The Davis Index for HMS 1&2 (80:20) from UAE, Tuesday, settled at $290/mt cfr Nhava Sheva, up by $2/mt from Monday. Deals for Dubai-origin HMS 1&2 (80:20) were at $290/mt cfr Nhava Sheva. Some offers were even heard at $295-300/mt cfr Nhava Sheva, up by $5/mt from late last week. Offers for containerized #1 HMS from Dubai were above $300-305/mt cfr Nhava Sheva on Tuesday. 

 

Most Dubai suppliers were keen on offering more HMS in India over other Pakistan.
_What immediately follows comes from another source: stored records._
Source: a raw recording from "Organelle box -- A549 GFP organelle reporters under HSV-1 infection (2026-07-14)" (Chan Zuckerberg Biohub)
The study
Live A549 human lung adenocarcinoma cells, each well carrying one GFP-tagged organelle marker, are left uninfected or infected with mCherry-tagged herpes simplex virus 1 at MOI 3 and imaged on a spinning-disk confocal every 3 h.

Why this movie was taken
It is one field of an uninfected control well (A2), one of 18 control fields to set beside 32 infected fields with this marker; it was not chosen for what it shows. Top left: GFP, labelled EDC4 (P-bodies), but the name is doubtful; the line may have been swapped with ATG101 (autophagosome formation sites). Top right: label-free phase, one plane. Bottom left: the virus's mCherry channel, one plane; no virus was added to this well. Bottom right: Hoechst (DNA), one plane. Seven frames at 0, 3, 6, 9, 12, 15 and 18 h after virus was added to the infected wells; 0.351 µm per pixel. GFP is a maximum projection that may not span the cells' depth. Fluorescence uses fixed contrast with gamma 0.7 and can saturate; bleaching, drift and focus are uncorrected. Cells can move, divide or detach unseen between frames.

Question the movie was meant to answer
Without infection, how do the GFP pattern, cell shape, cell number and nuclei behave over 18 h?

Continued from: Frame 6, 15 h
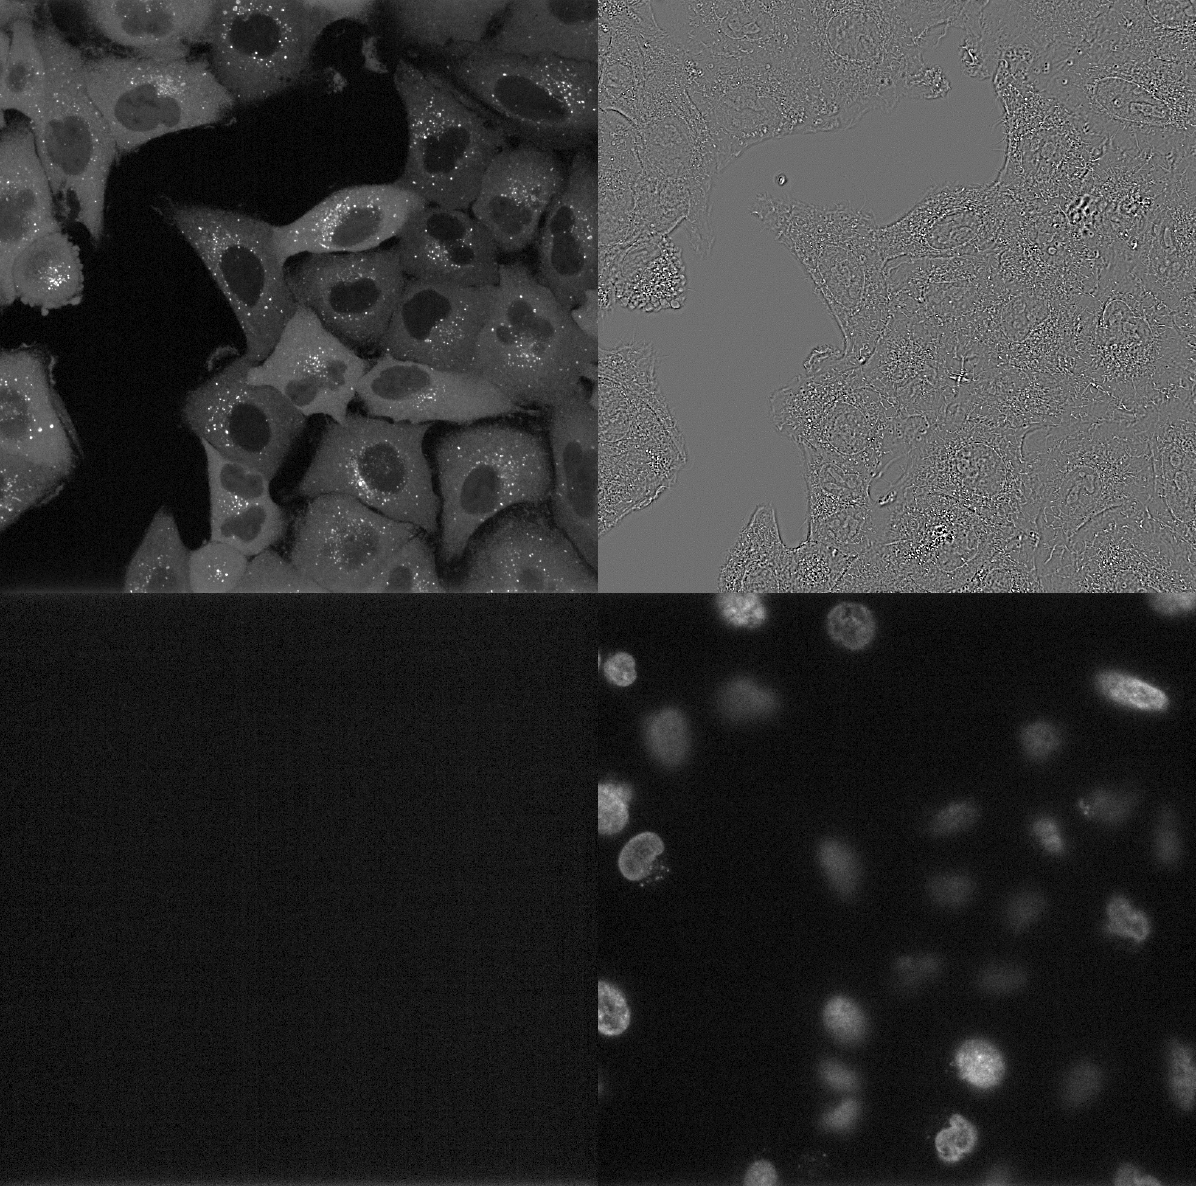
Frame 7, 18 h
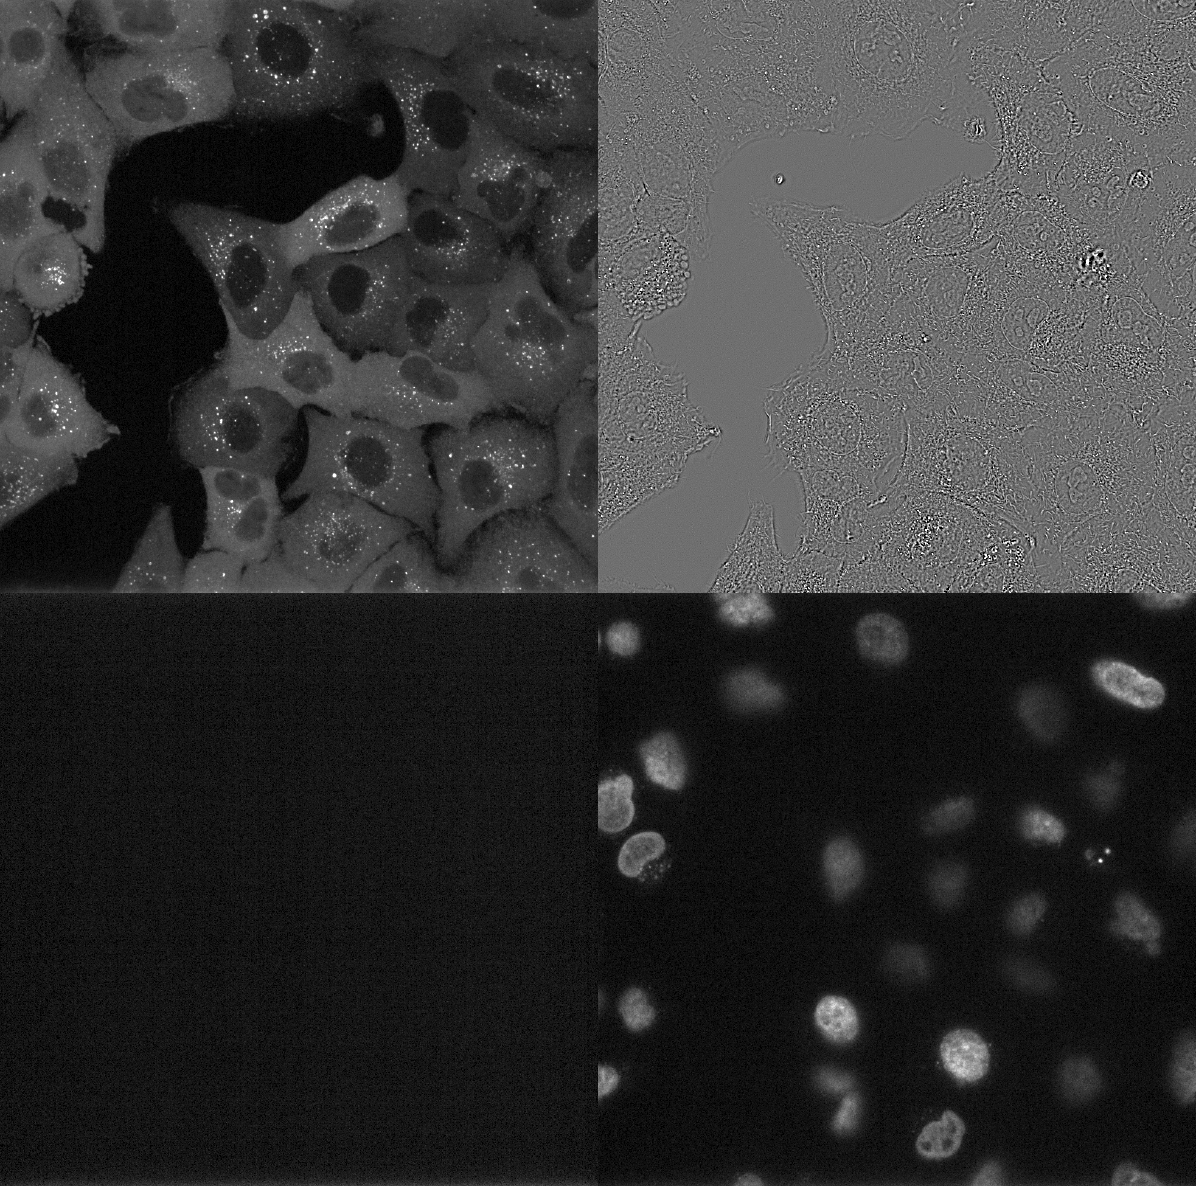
Motility and spreading dominate this interval, with no mitotic figure visible, and cells now cover about four-fifths of the field. The upper cell has flattened, its nucleus broadening, and extended across bare substrate to meet the sheet, closing the gap between them. On the opposite side, a large nucleus has been replaced by a smaller one in a newly pointed, ruffled cell, so that cell may have divided, although migration from beyond the field could look the same.

The two nuclei from the 12 h metaphase cell have drawn together until they nearly touch, still with no GFP boundary between them and with their puncta clustered beside both. Persistence of the shared cytoplasm strengthens the reading of failed cytokinesis and one binucleate cell, although a membrane marker would be needed to prove it. The rounded body beside it has flattened against the substrate, so it was not dying outright, and still shows no nucleus within view. The lobed mid-sheet nucleus has become a single oval.

Compact apoptotic DNA and its phase-dense debris have shifted within the sheet, probably carried by neighbours, perhaps after engulfment. The knobbly cell stays rounded, its nucleus intact with specks alongside.

Interphase puncta persist, varying between cells without population-wide loss; mCherry stays empty.

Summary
Uninfected A549 cells behave as a growing, motile epithelium while keeping GFP in two pools, diffuse cytosol and bright cytoplasmic puncta. At 0 h, a sheet, stretched spindles and multinucleate or lobed-nucleus cells surround bare substrate. Cells crawled and made new contacts by 3 h. New daughter pairs appeared at 6 and 9 h, flattening into the sheet as their nuclei broadened. At 12 h one cell was in mitosis, rounded with condensed chromosomes and only faint, scattered puncta. By 15 h it had become two nuclei in apparently one cytoplasm, with bright puncta back; other divisions probably occurred unseen. Between 0 and 18 h, spreading, division and entry raised cell cover from about 53% to 81% of the field. One cell already dying at 0 h broke apart by 9 h, leaving compact DNA bodies. A knobbly, rounded cell survived throughout. The puncta are more numerous than is usual for P-bodies, and their mitotic dimming would fit EDC4 or ATG101, so the movie does not establish the marker's identity.

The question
The movie answers partly. Interphase puncta persist from 0 to 18 h, varying between cells. The brightest dimmed between 0 and 3 h without a general fall in diffuse GFP, then held roughly steady in total number (about 200 to 250). Per nucleus they fell from about 14 to 8, mostly by 3 h; two other control fields also fell, by about a third over 18 h, so such a drop needs no virus. A marked loss at 12 h was mitotic and reversed by 15 h. Most cells stay spread, and spindles broaden as they join the sheet (0, 9, 18 h). Visible nuclei rise from roughly twenty to about thirty, through division and probably entry from outside the field. Most nuclei remain intact; their changing Hoechst brightness largely follows cell cycle and focal plane. Rounding and apoptosis occur without virus, and mCherry stays empty. One field sampled every 3 h cannot give reliable division, death or puncta rates.

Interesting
1. The 12 h mitotic cell's two nuclei share a cytoplasm with no visible boundary at 15 and 18 h. Cytokinesis probably failed, perhaps one route to the multinucleate cells present at 0 h. A rounded body with puncta and DNA specks but no visible nucleus lay against it at 15 h and flattened by 18 h; it may be anucleate cytoplasm from that division or a neighbour cut by the field edge. Confidence is moderate for the binucleate cell and low for the body. Test with a membrane marker and imaging every few minutes.

2. Hoechst specks lie beside the knobbly cell's intact nucleus from 12 h, and also beside several healthy-looking nuclei from 0 h, around the 12 h mitotic chromosomes and in other control fields. They often share the juxtanuclear region with GFP puncta but do not match them one to one. They are therefore not peculiar to a failing cell; mitochondrial nucleoids, lysosomal dye or DNA, debris and mycoplasma are all possible. Test with lamin, cGAS, LAMP1 and mitochondrial stains, plus mycoplasma PCR.

3. Bright puncta fell from about nine to one at metaphase and returned within 3 h, while faint ones stayed scattered. Metaphase-like cells in two other control fields likewise had at most three bright puncta, so cell-cycle control of assembly is likely, though the stacks may miss part of a rounded cell. Because P-body structures and ULK1-ATG13 both disperse in mitosis [PMC3534667, PMC7282624], this does not identify the marker. Test with full-depth, rapid imaging and DDX6 or DCP1A co-staining; ATG13 or FIP200 would check the ATG101 alternative.

This, mainly since shredded seemed to be more in demand in Pakistan.  

 

HMS 1&2 (80:20) from South America traded at $285-290/mt cfr Nhava Sheva, up by $5/mt while South African HMS 1&2 (80:20) was offered at $295-300/mt cfr Nhava Sheva. 

 

In the domestic scrap market, prices registered an uptick again on Tuesday gaining around Rs300/mt on an average in most regions. With demand on the path to recovery, mills have returned to the market paying slightly higher for HMS scrap than the prior week. The secondary steel sector, however, is still struggling with weak rebar demand from the real estate and construction sectors.

 

No bulk trade for US-origin HMS 1&2 (80:20) materialized as buyers refused to bid above $295/mt cfr Kandla against offers of $300-305/mt cfr Kandla on Friday.

 

In the export market, mills targeted $450-455/mt cfr Southeast Asia for square billets. Billet offers increased on the back of the Chinese domestic billet prices strengthening post-Golden Week Holiday. Chinese domestic rebar and HRC prices also rose amid increased restocking. 

 

Subcontinent

Expectations of recovery in ferrous scrap demand in Asian markets gave subcontinental indexes a lift on Tuesday. The Davis Index for containerized shredded, Tuesday, settled at $299.67/mt cfr India subcontinent, up by $1.05/mt from Monday. The Davis Index for containerized US-origin HMS 1&2 (80:20) was at $282/mt cfr India subcontinental, up by $1.62/mt.